仅仅十个数内对招已过百招,因为选地在树林,免不了树叶被内力带起翻转在半空,第五次树干断裂倒地之时,萧笙歌趁着尘土飞扬落叶纷飞之时朝云宸看去。
见他游刃有余,只是总有几个蛀虫在作祟,眸子微眯正要闪身过去,宋琪瑶便将她拦下。
“你……”萧笙歌有些不耐,因为剧烈运动,面纱已经掉落了一边,她突然一笑,将人引到战场之中,更为准确一点就是直接带入了蓝月的防守阵营。
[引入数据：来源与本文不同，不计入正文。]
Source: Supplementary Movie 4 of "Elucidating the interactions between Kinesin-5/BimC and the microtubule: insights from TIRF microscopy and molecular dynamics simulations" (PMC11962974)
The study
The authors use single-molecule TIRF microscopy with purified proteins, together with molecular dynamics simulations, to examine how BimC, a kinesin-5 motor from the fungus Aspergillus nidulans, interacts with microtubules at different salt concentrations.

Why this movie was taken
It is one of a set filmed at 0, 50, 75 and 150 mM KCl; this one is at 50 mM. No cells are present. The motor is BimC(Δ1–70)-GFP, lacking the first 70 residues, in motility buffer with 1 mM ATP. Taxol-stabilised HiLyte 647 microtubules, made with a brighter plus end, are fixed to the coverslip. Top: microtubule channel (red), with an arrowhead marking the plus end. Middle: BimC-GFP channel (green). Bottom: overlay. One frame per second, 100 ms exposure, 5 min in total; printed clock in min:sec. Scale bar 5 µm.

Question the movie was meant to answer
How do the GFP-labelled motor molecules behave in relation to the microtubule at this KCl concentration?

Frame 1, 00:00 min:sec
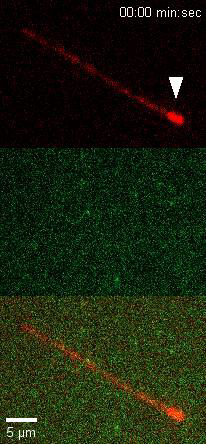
BimC is a kinesin-5, a family whose members typically assemble into bipolar tetramers with a pair of motor domains at each end. In dividing cells, this lets kinesin-5 crosslink antiparallel microtubules and slide them apart to build the spindle. Each motor domain couples ATP hydrolysis to cycles of tubulin binding and release. Some fungal kinesin-5s, such as yeast Cin8, can walk toward either microtubule end, with ionic strength helping to set the direction (PMC8232732). Here a single fixed microtubule, about 30 µm long, serves as the track, so motors can bind, diffuse, walk or detach but have no partner filament to slide. Taxol holds the track's length constant, and the bright plus-end segment makes direction readable. KCl screens the attraction between the motor and tubulin's acidic surface, so 50 mM tests how firmly this truncated BimC holds on and which way it travels.

At time zero the lattice is almost empty. One faint BimC-GFP spot lies against it, about 40% of the way from the minus end, but it is centred roughly 0.4 µm to one side of the lattice axis, so it may be motor stuck to the glass beside the track rather than bound to it. Neither end has accumulated motor. Other weak spots lie well off the track and may be motors in solution, stuck to glass, or noise. One frame cannot show whether any of them is moving.

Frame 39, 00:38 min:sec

内力深厚之人过招,方圆十米绝不能留有人在,内力余波极能伤人,方才那狼藉一片的树林便能知晓。
来不及躲避的士兵被宋琪瑶的内力误伤,虽不至于死亡但也半残。
原本坚不可摧的防守出了一个缺口,就如破洞的瓶子入海一般,瞬间被水冲刷。
原本还不大确定,这回已经完全肯定,宋琪瑶现在完全是无意识的攻击。
明知内力会伤人伤的还是蓝月士兵,防守阵被破后果会怎么样不言而喻却还是不断攻击,只能证明宋琪瑶现在被什么东西控制了意识。
这里出了纰漏,原本想要在后面补刀的蓝月将军无法分心只得放弃偷袭重新组阵,亡羊补牢。
只是似乎也不再有用,因为……孙匀已经到了。
这一到,原本僵持不下的局势瞬间扭转,孙匀带的士兵因为有过半是刻意留下,故而也有六万左右。
“这……云宸你!”云睿注意到这边,瞬间瞪大眼睛,阴沉沉一笑,出手更为毒辣,“好一出调虎离山,瓮中捉鳖。”
云宸无心恋战,一掌打在云睿胸口便退出十步之余。
孙匀过来正要说点什么场面话,云宸挥了挥手,看向萧笙歌。
她不知何故竟是只守不攻,这种情况最为拘束耗费体力,看方才那树林之中,怕是没少动用内力,若是往常定然无碍,可她现在这般就是超出身体承受范围。
看了几眼便再看不下去,飞身而去一掌击开宋琪瑶。
那一掌用了五成的力,宋琪瑶就如断线风筝一般摔了出去,口吐鲜血昏迷过去。
萧笙歌见宋琪瑶已经昏睡过去,一直强撑着的身体便似是抽干了气力一般落下。
云宸瞳孔一缩,伸出手稳当当接住从空中落下的人儿,“小笙歌?”
“无碍,只是有些累。”刚说完便气血上涌,想忍下吼间的铁锈味,但似乎并没有什么用,醒目的血液从唇角溢出。
云宸收紧抱着她的手臂,双眸有些诡异的猩红,萧笙歌见他有异,暗叫不好,“你别伤她……”
只是话还没说完,眼前就是一黑。